Records contained in a dataset:
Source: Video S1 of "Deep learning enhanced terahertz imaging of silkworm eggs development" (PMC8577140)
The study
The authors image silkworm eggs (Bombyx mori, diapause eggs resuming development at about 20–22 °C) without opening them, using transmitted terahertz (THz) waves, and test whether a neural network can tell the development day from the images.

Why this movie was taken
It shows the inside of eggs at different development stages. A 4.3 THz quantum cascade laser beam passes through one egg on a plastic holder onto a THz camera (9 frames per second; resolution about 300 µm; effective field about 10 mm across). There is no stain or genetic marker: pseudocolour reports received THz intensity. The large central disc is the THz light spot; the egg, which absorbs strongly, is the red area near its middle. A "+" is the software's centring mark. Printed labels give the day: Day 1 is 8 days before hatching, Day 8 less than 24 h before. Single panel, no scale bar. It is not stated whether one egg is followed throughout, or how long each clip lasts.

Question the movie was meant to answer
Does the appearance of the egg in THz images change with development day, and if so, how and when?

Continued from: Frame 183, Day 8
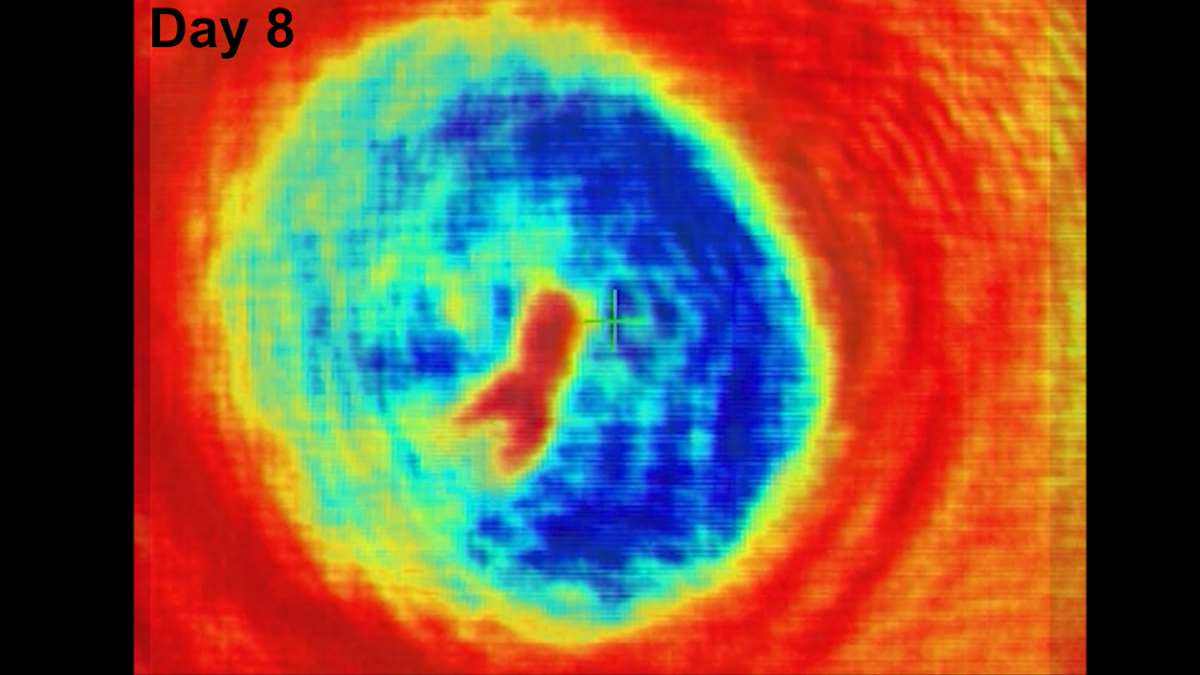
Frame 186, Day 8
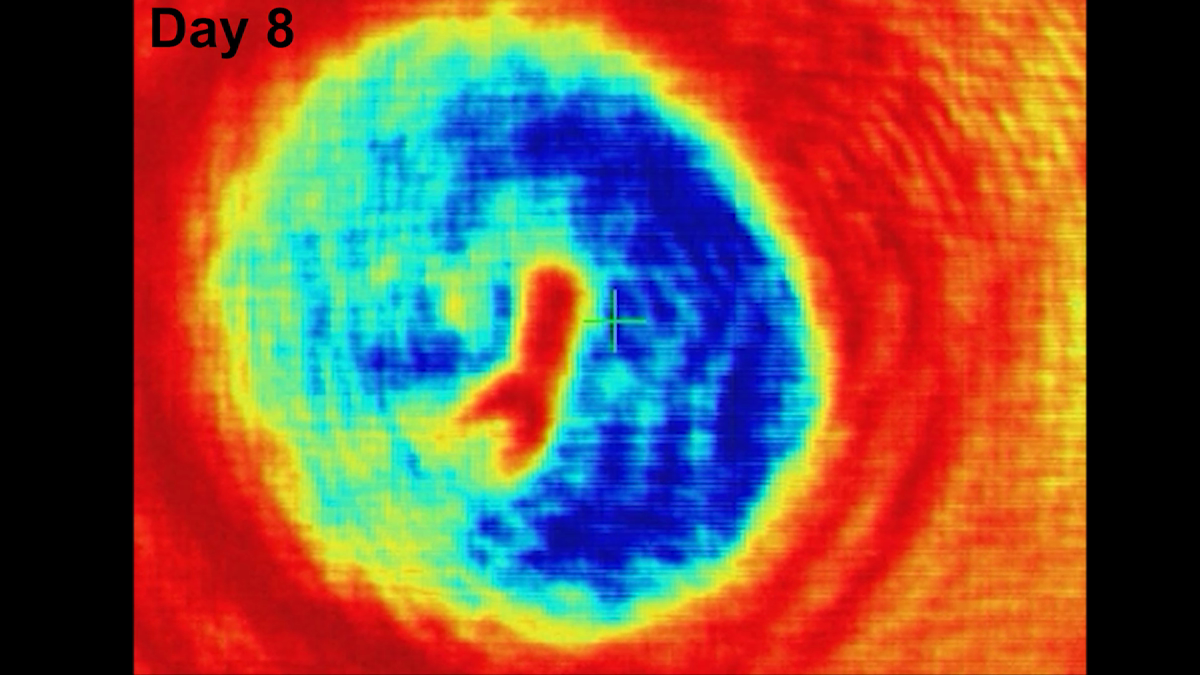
The larva reverses its small withdrawal: its free end straightens and reaches further from the anchored lower body, by roughly a tenth of the visible body length. The shift is a little over one resolution element, but the tip clearly advances, and it is complete within a frame or two. That speed fits muscle action rather than growth or swelling.

Longitudinal muscles in the front segments probably relax while haemolymph pressure extends them. Alternatively, the larva may be lowering a raised head and thorax, making a foreshortened body look longer. A single projected view cannot separate these.

Both arms of the fork stay put while the free end moves. This fits a gripping hind body, but an attached shell or second larva remains possible. The body's stronger apparent absorption comes from the dissolve finishing, not water uptake. The Day 8 label remains, so it does not tell us when this larva hatched.

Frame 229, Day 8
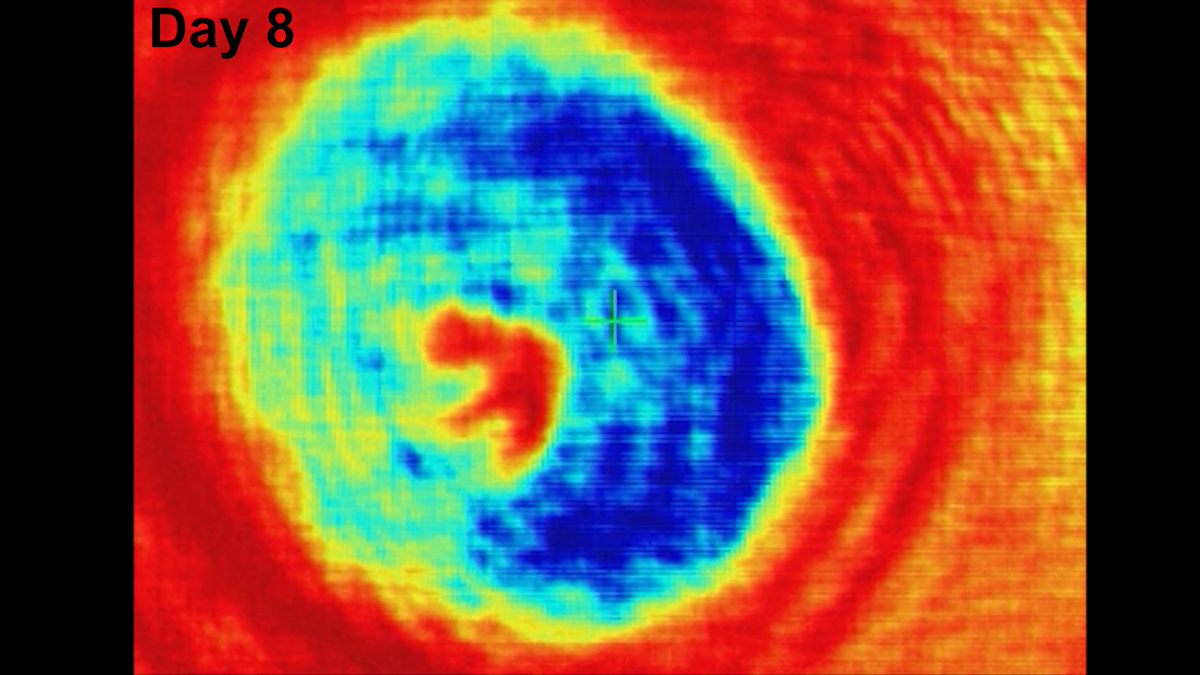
The larva sweeps its free end repeatedly, then folds it through roughly a right angle while its lower body stays put. It bends toward the side arm of the fork, nearly straightens, bends again more deeply, doubles into a compact mass, and finally pushes the tip outward. The reversal suggests active muscle control rather than drift. Longitudinal muscles on the inner flank probably shorten while those opposite relax, with haemolymph pressure keeping the body firm. The compact phase could also include lifting toward the camera, which one projection cannot reveal.

In other caterpillars, such casting of the head and thorax explores for footholds or food, a plausible but untested purpose here. The path the body leaves transmits again, so the absorption moves with its wet tissue. With the dissolve over, these poses are real rather than blended. Both fork arms remain still throughout, which fits anchored hind body or attached material and makes an active second larva less likely, though a resting one remains possible.

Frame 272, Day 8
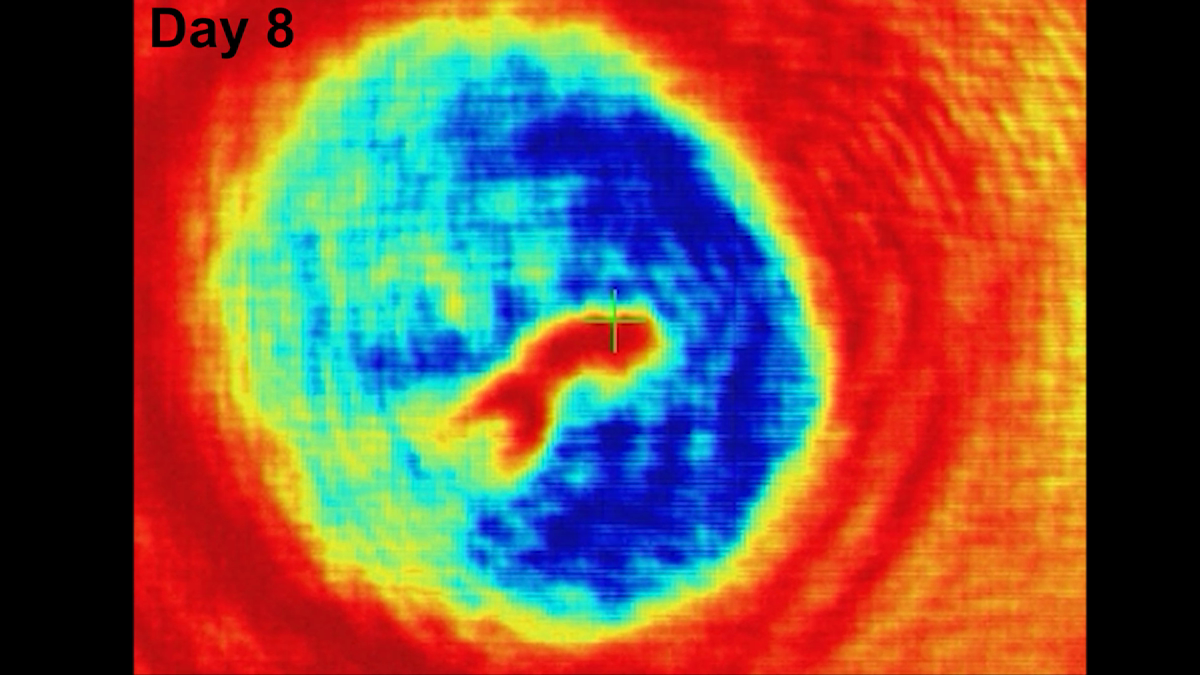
The larva swings its free end from one side of its body to the other, showing that it can bend both ways from the same anchor. It first keeps the fold toward the fork's side arm, tightens it briefly into a compact mass, then unbends into a short, upright pose, lengthens, and curves progressively until the tip points to the opposite side. The tip's bearing from the base changes by roughly 110 degrees. Longitudinal muscles on the first inner flank probably relax as those on the other flank shorten, with pressurised haemolymph transmitting the force.

The free portion looks roughly half as long again once straight. Circumferential squeezing or front segments telescoping out could do this, but so could lowering a raised head and thorax, which one projection cannot rule out.

Both fork arms stay put through this wide swing, and the body bends just above them. That strengthens the case for an anchored hind end, though attached shell or a resting second larva remains possible. The two-sided sweep fits the exploratory casting known in other caterpillars, but no target or foothold is visible.

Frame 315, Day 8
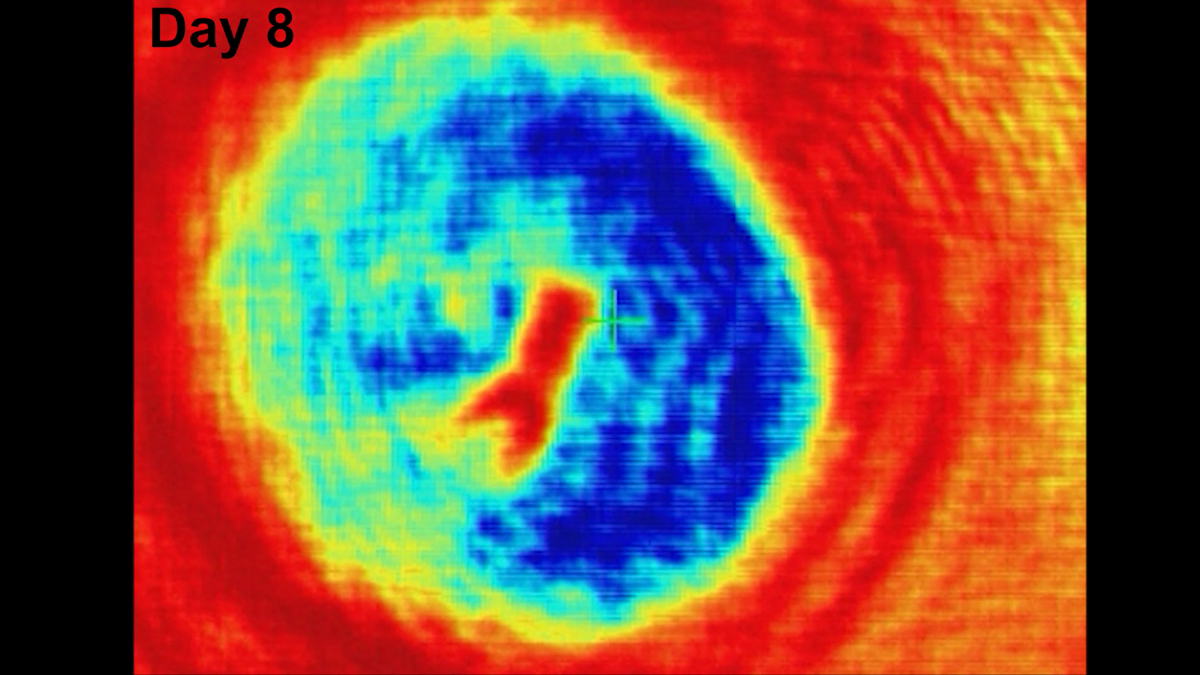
The larva reverses its sweep, folding its free end into a hook on one side, then carrying it back across the body and bending it toward the fork's side arm before straightening out. The longitudinal muscles that made the hook probably relax as those on the opposite flank take over, above one fixed anchor.

The free portion draws in as it unbends and crosses the midline in a short, upright pose, as it did on the earlier sweep. It later looks nearly twice as long in almost the same direction, so sideways bending alone cannot explain the difference. The larva may shorten its front segments, or lift its head and thorax while swinging and lower them to reach. In the short pose the free portion's shadow loses over 40% of its area, in step with its length. A body shortening at constant volume should thicken and lose only about a quarter, so lifting fits better, though blur makes this tentative and both may occur.

Both fork arms again stay still. Repeated two-sided reaching remains consistent with exploratory casting; no step forward is visible.

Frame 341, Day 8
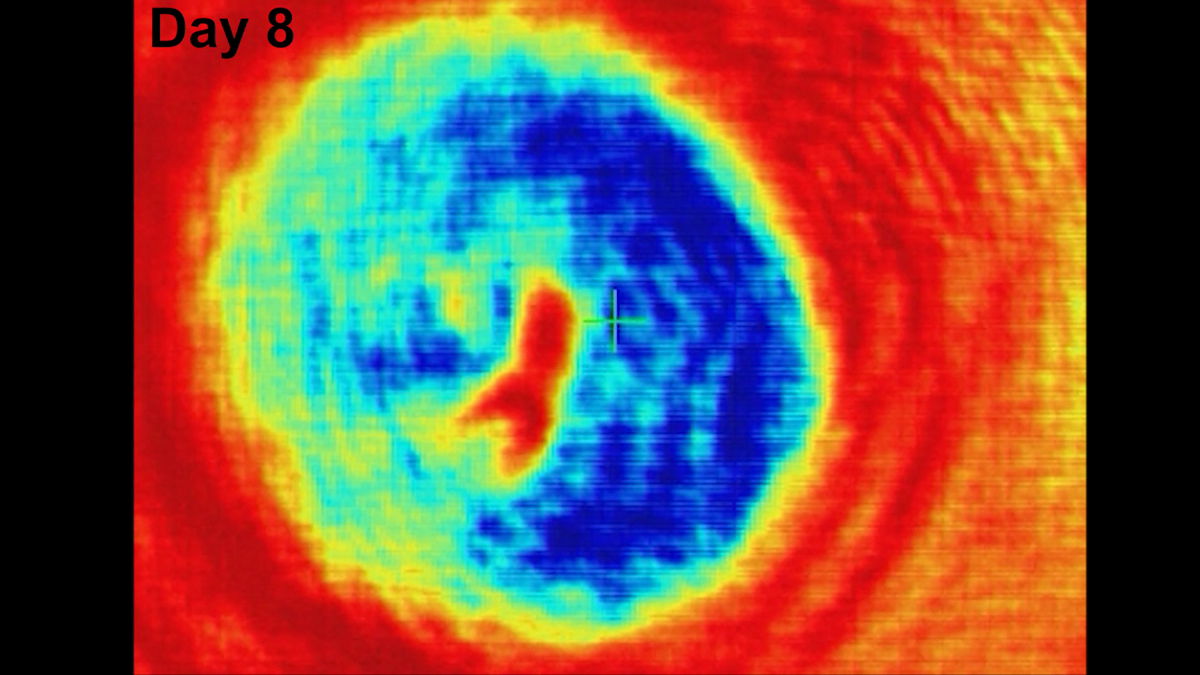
The larva now repeats its sweep on one side: it twice bends its free end away from the fork's side arm and comes part of the way back, then ends nearly upright and shorter, without crossing far to the other side. The two bends reach almost the same pose, and each is followed by a straighter reach. The strokes probably come from repeated contraction of longitudinal muscles on the same flank, with haemolymph pressure and the opposite muscles restoring the body. In fly larvae, the isolated central nervous system can produce one-sided motor activity resembling turns (PMC4637366), but two cycles here do not establish a rhythm. The flanks need not take strict turns.

A patch of weaker transmission appears inside each bend and fades as the body straightens, so it follows posture; it is probably diffraction rather than fluid or a limb. The shorter, narrower final tip could reflect withdrawal or head-lifting. Both fork arms remain fixed, and the larva does not step forward.

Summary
A silkworm egg is a sealed chorion in which an embryo turns water-rich yolk into a larva. Terahertz absorption reports mainly where that wet material lies, and it saturates quickly: at 4 THz a tenth of a millimetre of water blocks almost the whole beam (PMC7595166). From Day 1 to about Day 5 the egg stayed a compact absorber, as expected if embryo and yolk are both wet. On Day 6 a small, more transmitting spot appeared inside it; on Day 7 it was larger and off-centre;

YOUR TASK:
Read the entries above and find each line holding the word "movie". Copy it out.

ANSWER BELOW:
Why this movie was taken
Question the movie was meant to answer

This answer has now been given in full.